Aim of the task
All lines up to and including the one that contains "The authors mix" are to be transcribed exactly, starting from the first line of the records.

Dataset items

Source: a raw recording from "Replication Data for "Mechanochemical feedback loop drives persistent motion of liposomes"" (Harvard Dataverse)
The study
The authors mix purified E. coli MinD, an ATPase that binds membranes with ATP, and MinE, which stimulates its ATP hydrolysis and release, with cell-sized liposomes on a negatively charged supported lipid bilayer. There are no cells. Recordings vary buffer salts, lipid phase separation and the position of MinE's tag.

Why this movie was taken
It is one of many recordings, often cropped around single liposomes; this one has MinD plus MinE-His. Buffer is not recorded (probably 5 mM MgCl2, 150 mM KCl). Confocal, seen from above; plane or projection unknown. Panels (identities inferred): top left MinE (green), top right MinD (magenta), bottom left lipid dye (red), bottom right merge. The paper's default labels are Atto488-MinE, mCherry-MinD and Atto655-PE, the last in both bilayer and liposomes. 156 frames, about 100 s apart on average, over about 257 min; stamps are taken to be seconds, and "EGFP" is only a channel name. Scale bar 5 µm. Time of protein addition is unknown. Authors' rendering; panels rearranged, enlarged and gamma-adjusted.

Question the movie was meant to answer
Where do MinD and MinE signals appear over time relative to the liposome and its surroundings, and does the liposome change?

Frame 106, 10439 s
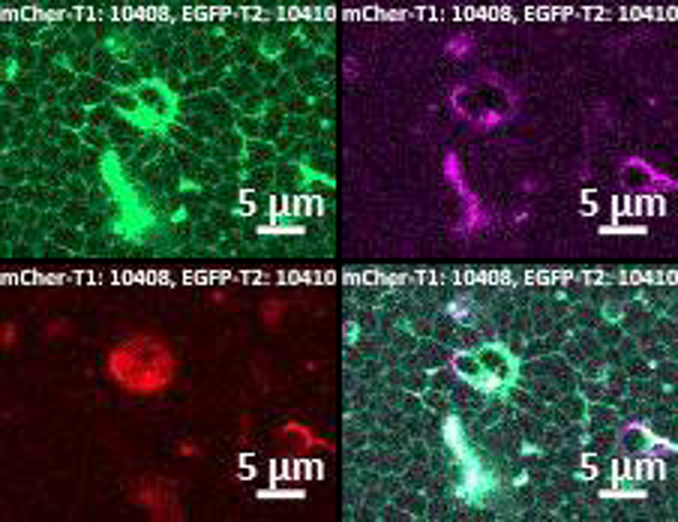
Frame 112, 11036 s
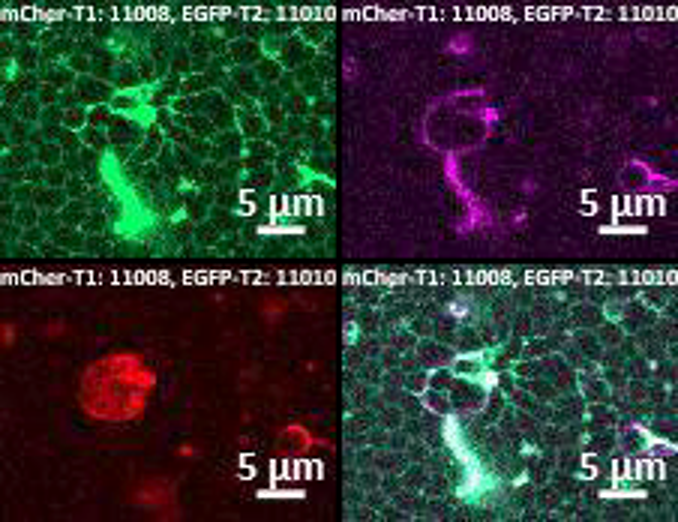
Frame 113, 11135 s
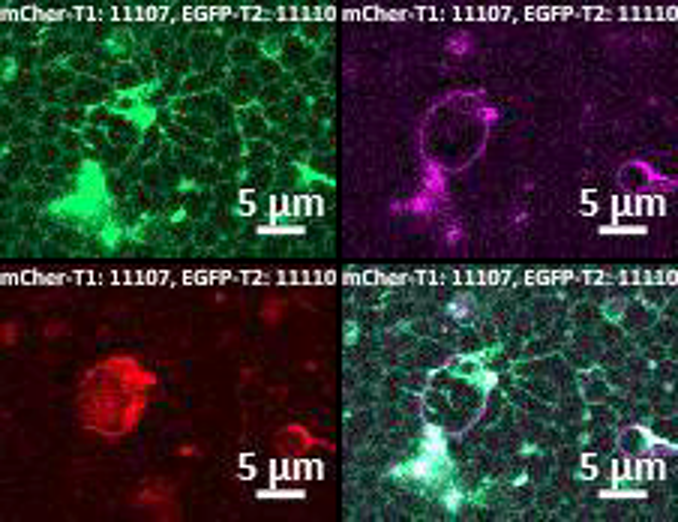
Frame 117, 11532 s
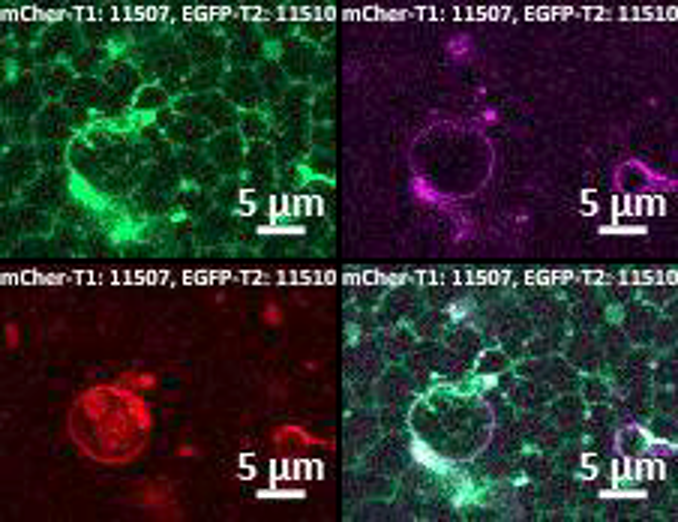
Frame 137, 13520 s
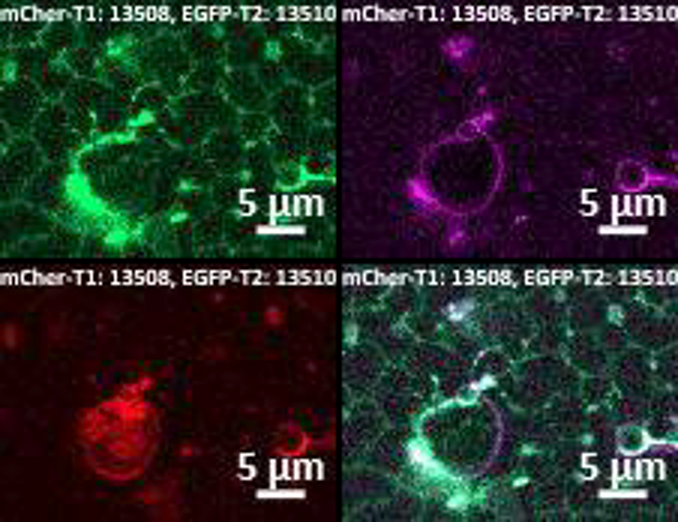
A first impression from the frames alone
Field-wide abrupt coarsening of the MinE honeycomb after nearly two hours at a fine spacing. Seen: the mesh keeps a spacing of about 2-2.5 µm from about 2500 s, then between about 11008 and 11507 s cells grow to over 4 µm everywhere and MinE between strands dims. Thereafter spacing stays near 4 µm to the end. A sudden change of preferred length suggests a threshold, such as falling ATP, a changed MinE:MinD ratio or a conformational switch. The liposome section, branched body and field-edge vesicle change shape in the same few frames, so a small refocus or sample disturbance must be excluded first.

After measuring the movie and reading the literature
Steady protein mesh abruptly becomes coarser
In one recording, a honeycomb of the bacterial protein MinE that had kept about the same spacing for roughly two hours lost about half its cells within some ten minutes and stayed coarser, while the diffuse MinE and MinD signal also fell; the cause is not known.

MinD and MinE-His on a supported bilayer can form a nearly static honeycomb. In this one recording (1 event, 1 movie; 0 of 2 other movies measured), the MinE honeycomb kept 43-47 counted cells in 244 um2, a spacing near 2.3 um, from frame 41 to 111. Between frames 112 and 116, about 400 s, the count fell from 42 to 23 and later stayed at 20-23, a spacing of 3.3-3.5 um. Watershed areas and spectral length agree on the change, although the right-hand spectral length later drifts back, and cell sizes become mixed. The observation is confirmed at about 1.4-fold, smaller than the first reader estimated.

Tests that the cause would need (z-stacks, focus logs, ATP, salt and protein levels, a repeat run) could not be run. The file is the authors' cropped, enlarged and gamma-adjusted rendering of an unknown plane or projection. A small focus change or change of sampled depth could lower the haze and soften strands, and blur of 0.48 um alone would halve the count. Such blur would however leave contrast 29 and fine detail 2.1, where the later mesh has 40 and 5.3, down from 45 and 8.2. Fixed objects do not shift in xy, dimming alone does not remove cells, and intermediate frames exist. I therefore hold the coarsening to be real, with mild defocus possible on top and about 15% left for a focus artefact.

How cells are lost is not settled. New strands lie on old ones slightly more than chance, but old strands do not survive more than in the range of shifted masks, so I do not claim merging.

Diffuse MinE and MinD signal falls over the same frames, lipid less at first. A small loss seems to start before frame 112, but the lead is weak. The liposome and a bright body change together with the mesh; yet equally large liposome jumps at frames 43 and 64 left spacing nearly unchanged. A change in solution conditions is the best inference, about 50%; an unrecorded intervention is next.

The nearest paper opened, a review (PMC6803595), describes quasi-stationary MinDE meshes, dependence on protein concentration and probably ionic strength, and temporally separated patterns. What remains is one abrupt change of mesh spacing after about two settled hours, not met in the passages read. The source paper itself could not be read, and the record does not mention it.

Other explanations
1) Intervention, dilution, leak or other external change near frames 106-117: about 25%. FOR: both proteins dim, and liposome, bright body and mesh change from frames 112-113. AGAINST: regular time stamps, no xy shift, change spread over several frames. It overlaps with the favoured account but would be experimenter-caused.
2) Refocus or z drift: about 15%. FOR: MinD contour of the liposome enlarges at frame 112; pedestal and fine detail fall; 0.48 um blur can halve the count; early mesh blurred 0.32 um correlates better with the later mesh (0.54 against 0.45 unblurred). AGAINST: contrast 40 and detail 5.3 are well above the 29 and 2.1 that such blur leaves; intermediate frames over 113-116; no xy shift.
3) Local trigger by the liposome or moving body: about 8%. FOR: coincidence at 112-113; left spectral length rises before right. AGAINST: no ordered front in 7 tiles, crossovers 113-115; liposome jumps at frames 43 and 64 are as large (18.6, 18.2 against 15.1) with mesh correlation 0.86-0.87 and spacing nearly unchanged (left 1.99-2.15).
4) Bleaching or display scaling alone: about 2%. AGAINST: dimming does not change the count.

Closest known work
NEAREST: PMC6803595 (review, opened at passages): quasi-stationary MinDE spots, mesh and labyrinths that 'usually only undergo subtle and slow changes'; type depends on protein concentration and probably ionic strength; multistability with spatially or temporally separated patterns; traveling-wave wavelength rises with salt. Same: proteins, mesh, temporal switching. Left as new: one abrupt change of mesh spacing after about two settled hours, not met in the passages read.
PMC8155659 (opened at passages): MinE-His stationary labyrinths and spots; patterns coexist or switch, but between dynamic and stationary types.
PMC9388104 (opened at passages): total densities and bulk height control the pattern; lists mesh-like patterns; cites interrupted-coarsening theory; no such time course in the passages.
PMC7986748 (opened at passages): matching buffer, salt-dependent membrane spreading; no mesh result in the passages.
PMC6922632 (opened at passages): quasi-stationary patterns with minimal MinE. PMC5473585 (opened): passages not relevant. The primary study behind the review's mesh (its ref. 94) was not found and not read.

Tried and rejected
Lateral drift, pure dimming and a travelling front were tested and not supported. Blur alone explains the count but not the retained contrast and detail; mild blur in addition stays possible. Liposome jump as sufficient cause: jumps at frames 43 and 64 do not coarsen the mesh.
Measurements against my reading: fine detail fell 35% and contrast 45 to 40, though another contrast measure held at 50-53 until frame 118 before falling to 39; strand inheritance is weak in one direction and absent in the other, so 'merging' is withdrawn; right spectral length returns toward 3.0 um; one of two bodies dimmed; the dimming lead is weak; mesh correlation over six frames is lower at frames 57-59 (0.69-0.71) than at 113 (0.72), without coarsening, so this metric is not specific.

Task response
Source: a raw recording from "Replication Data for "Mechanochemical feedback loop drives persistent motion of liposomes"" (Harvard Dataverse)
The study
The authors mix purified E. coli MinD, an ATPase that binds membranes with ATP, and MinE, which stimulates its ATP hydrolysis and release, with cell-sized liposomes on a negatively charged supported lipid bilayer. There are no cells. Recordings vary buffer salts, lipid phase separation and the position of MinE's tag.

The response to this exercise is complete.